▸ WORK INSTRUCTION:
Word for word, restate the lines from the start of the data below through the line containing "Why this movie was taken".

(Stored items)
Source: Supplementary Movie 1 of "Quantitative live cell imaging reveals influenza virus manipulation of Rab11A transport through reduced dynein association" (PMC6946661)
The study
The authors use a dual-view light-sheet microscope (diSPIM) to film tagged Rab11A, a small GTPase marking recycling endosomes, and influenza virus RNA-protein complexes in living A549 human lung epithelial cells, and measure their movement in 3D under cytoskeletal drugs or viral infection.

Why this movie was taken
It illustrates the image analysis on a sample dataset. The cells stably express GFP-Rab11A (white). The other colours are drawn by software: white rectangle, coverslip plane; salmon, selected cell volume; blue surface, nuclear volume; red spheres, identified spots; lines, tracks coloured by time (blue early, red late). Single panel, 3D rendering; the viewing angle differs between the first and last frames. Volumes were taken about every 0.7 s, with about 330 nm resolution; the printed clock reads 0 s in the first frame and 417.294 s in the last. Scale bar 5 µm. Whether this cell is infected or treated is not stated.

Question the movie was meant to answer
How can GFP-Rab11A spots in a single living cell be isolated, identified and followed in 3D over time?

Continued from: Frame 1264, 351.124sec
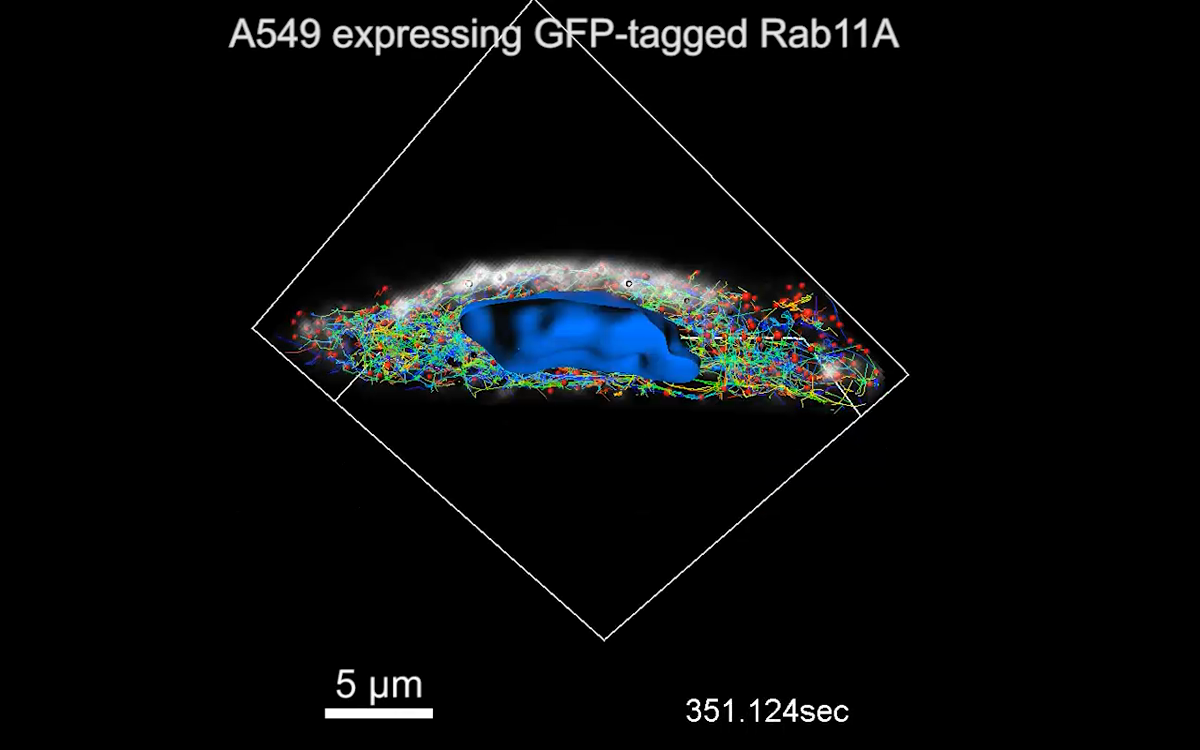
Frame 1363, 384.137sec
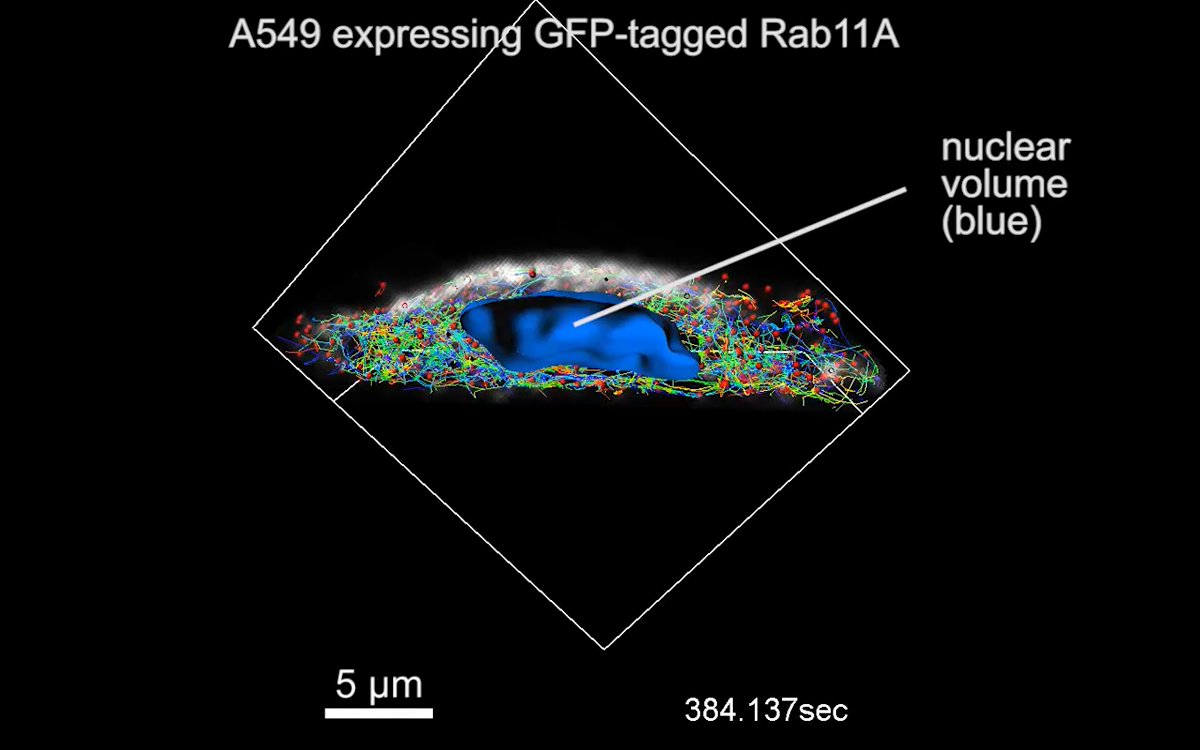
The cell's Rab11A carriers keep rearranging around a nucleus and a cap that hold their places, the mixed behaviour inferred earlier. The view now tilts only slightly over 33 s, so most spot changes, seen even across gaps of 5 to 6 s, probably come from endosomes moving or from peaks crossing the detection threshold. In contrast, a bright Rab11A body in the tapered end of the cytoplasm, beyond the nuclear lobe, stays within about a micrometre, as a tethered or clustered endosome would. It looks fainter at the end, but the slight tilt could cause that.

The GFP-Rab11A cap still follows the top of the nucleus, independent evidence that the cell has not shifted much. The labelled nuclear outline keeps every contour, but it may be one surface reused over time, so it cannot rule out small nuclear movements. A few spots along the upper cell edges have few or no visible paths beside them; those carriers may be short-lived detections or have tracks too short to show.

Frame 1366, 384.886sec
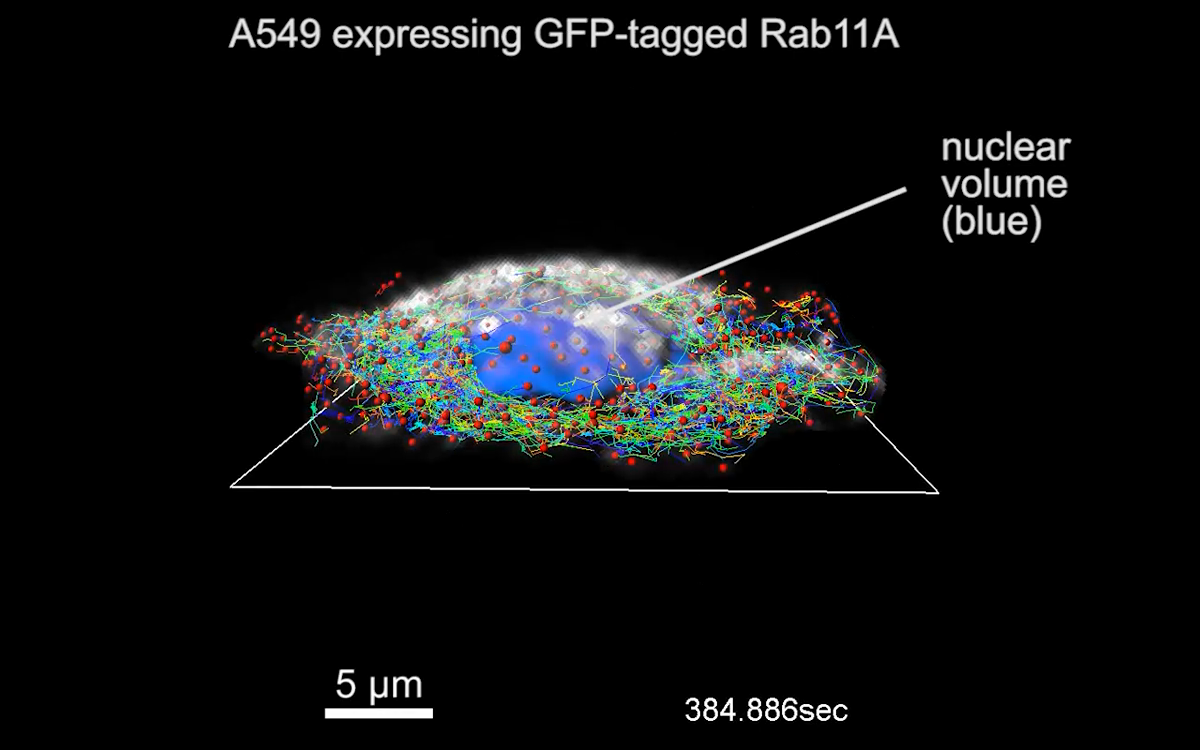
The cell's Rab11A carriers sit as a sparse population over the top and flank of the nucleus, above the crowded network around its base. Less than a second has passed, so the sudden change is the removal of the digital cut and a new viewpoint, not nuclear or cell movement. The restored near side covers the gap beneath the nucleus with a thick skirt of paths.

About twenty spots dot the nuclear flank with few long paths, and several sit at the centres of bright Rab11A bodies. Detection therefore works in at least part of the cap, so the shortage of visible paths there more likely reflects confined carriers, short or unlinked tracks, or veiling. A few long paths still cross it, so some carriers there do travel.

The bright strip running from beside the nucleus toward the cell edge, seen at 350 s, is visible again, probably a lasting group of clustered endosomes. The body I followed in the tapered end may have been part of it exposed by the cut.

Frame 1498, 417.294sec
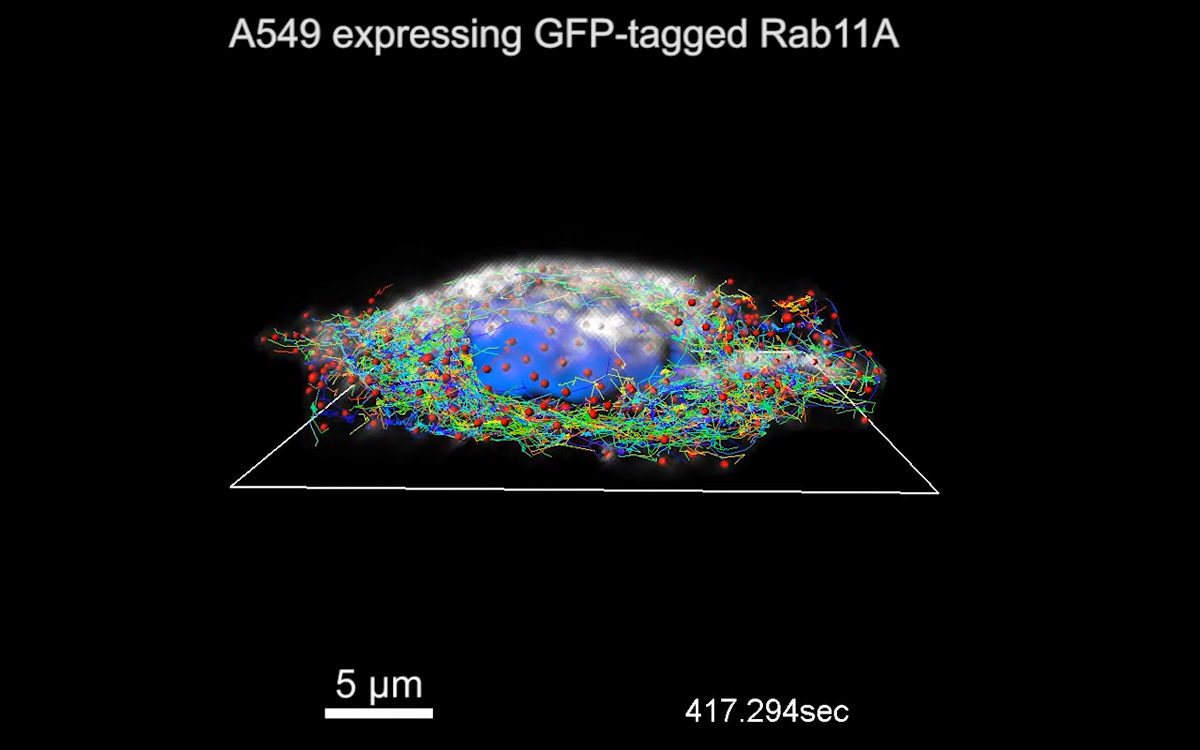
The cell ends the recording with its Rab11A carriers still moving around a stable nucleus and cap, and some bodies hold their places throughout. The viewpoint is fixed for these 32 s, so tilt no longer confuses the reading. Over the nuclear flank and across the basal skirt, about a third of the spots are found within 0.3 µm after 6 s, beyond chance, and only about a fifth after 30 s, whereas the dome's outline barely changes. Lost detections probably add to the turnover.

A bright cluster on the upper nuclear flank stays throughout. A bright body at the other end of the nucleus also keeps its place to the end, but its signal varies: it weakens from about 401 to 407 s, partly recovers by 413 s, then dims again. General bleaching would not single it out or let it recover. A tethered endosome or cluster that loses and regains Rab11A vesicles might look like this, though small movements in depth could too.

The strip toward the cell edge persists with varying brightness, as a cluster exchanging vesicles might, though noise could contribute. The unchanged paths confirm that they summarise the recording; they cannot show which motors or filaments carried these endosomes.

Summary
Rab11A marks endosomes that return membrane and receptors to the cell surface, in other cells moved by myosin V, dynein and kinesins. In this A549 cell they fill cytoplasm wrapped around the nucleus. From 0 to 83 s, about half of the puncta could be re-found in place after 6 s and about 30% after 23 s, while the cell barely moved and one bright body drifted by no more than about 0.3 µm in 24 s, suggesting mixed mobile and confined carriers. Several hundred candidate spots were marked by 132 s. The tracks, shown from 133 s, summarise the recording and mix compact knots with straighter stretches. Tilted and edge-on views (184–206 s, 325 s) showed a dome 6 to 7 µm high, with a bright Rab11A cap over the nucleus and most visible paths around and below it. Views from beneath (239–315 s) and a digital cut (351 s) placed paths in a thin layer under the nucleus. At a fixed viewpoint (385–417 s), spots kept rearranging around a steady dome, while bright bodies over the nucleus held their places, one of them dimming and partly recovering.

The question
The movie answers this clearly as a workflow, but only partly as proof of accuracy. One cell is enclosed in a surface (35.6 s), signal outside it is removed (59.1 s), a nuclear surface is modelled (83.8 s), local GFP peaks are marked as spots (by 131.9 s), and spots are linked into tracks (132.8 s), then exported (184.0 s). The nuclear volume is also described as cropped, so the empty nucleus follows from the method. The rotations and the cut at 351.1 s show why 3D matters: paths beneath the nucleus are hidden from above. Not shown are single-vesicle linking step by step, error rates, or speeds. Where fast carriers travel about one neighbour spacing per volume, and in the bright cap, some links may be wrong or missing.

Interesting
First, the bright cap over the nucleus holds spots but few visible long paths (184–206 s, 385–417 s). The study's vehicle-treated control cells have a similar cap seen edge-on, whereas in its nocodazole movie the signal lies near the base, so placing Rab11A at the top probably needs microtubules. Whether carriers in the cap are tethered, or bright signal hides or breaks their tracks, is open. Photobleaching recovery, or sparse photoactivation of tagged Rab11A, would measure mobility without crowding.

Second, several micrometre-long paths run beneath the nucleus, some converging like a fan (268 s) in a gap of 0.5 to 1 µm (351 s). Carriers may reuse microtubules there. I am fairly sure of the location, unsure of the filament. The study describes highly diminished Rab11A movement after nocodazole but robust movement after latrunculin A, which favours microtubules for transport overall. Imaging labelled microtubules and actin together with Rab11A in this basal layer would show whether that holds beneath the nucleus.

Third, a bright body by the nucleus stayed in place for the last 32 s while dimming, partly recovering and dimming again. It may be a tethered endosome exchanging vesicles, but movement in depth is possible; confidence is low. Another movie of this study is described as showing large stalled Rab11A bodies that gain and shed smaller vesicles before dissipating. Measuring the lifetime and brightness of many such bodies in the raw volumes, with and without myosin V or dynein inhibition, would help.

▸ EXERCISE RESULT:
Source: Supplementary Movie 1 of "Quantitative live cell imaging reveals influenza virus manipulation of Rab11A transport through reduced dynein association" (PMC6946661)
The study
The authors use a dual-view light-sheet microscope (diSPIM) to film tagged Rab11A, a small GTPase marking recycling endosomes, and influenza virus RNA-protein complexes in living A549 human lung epithelial cells, and measure their movement in 3D under cytoskeletal drugs or viral infection.

Why this movie was taken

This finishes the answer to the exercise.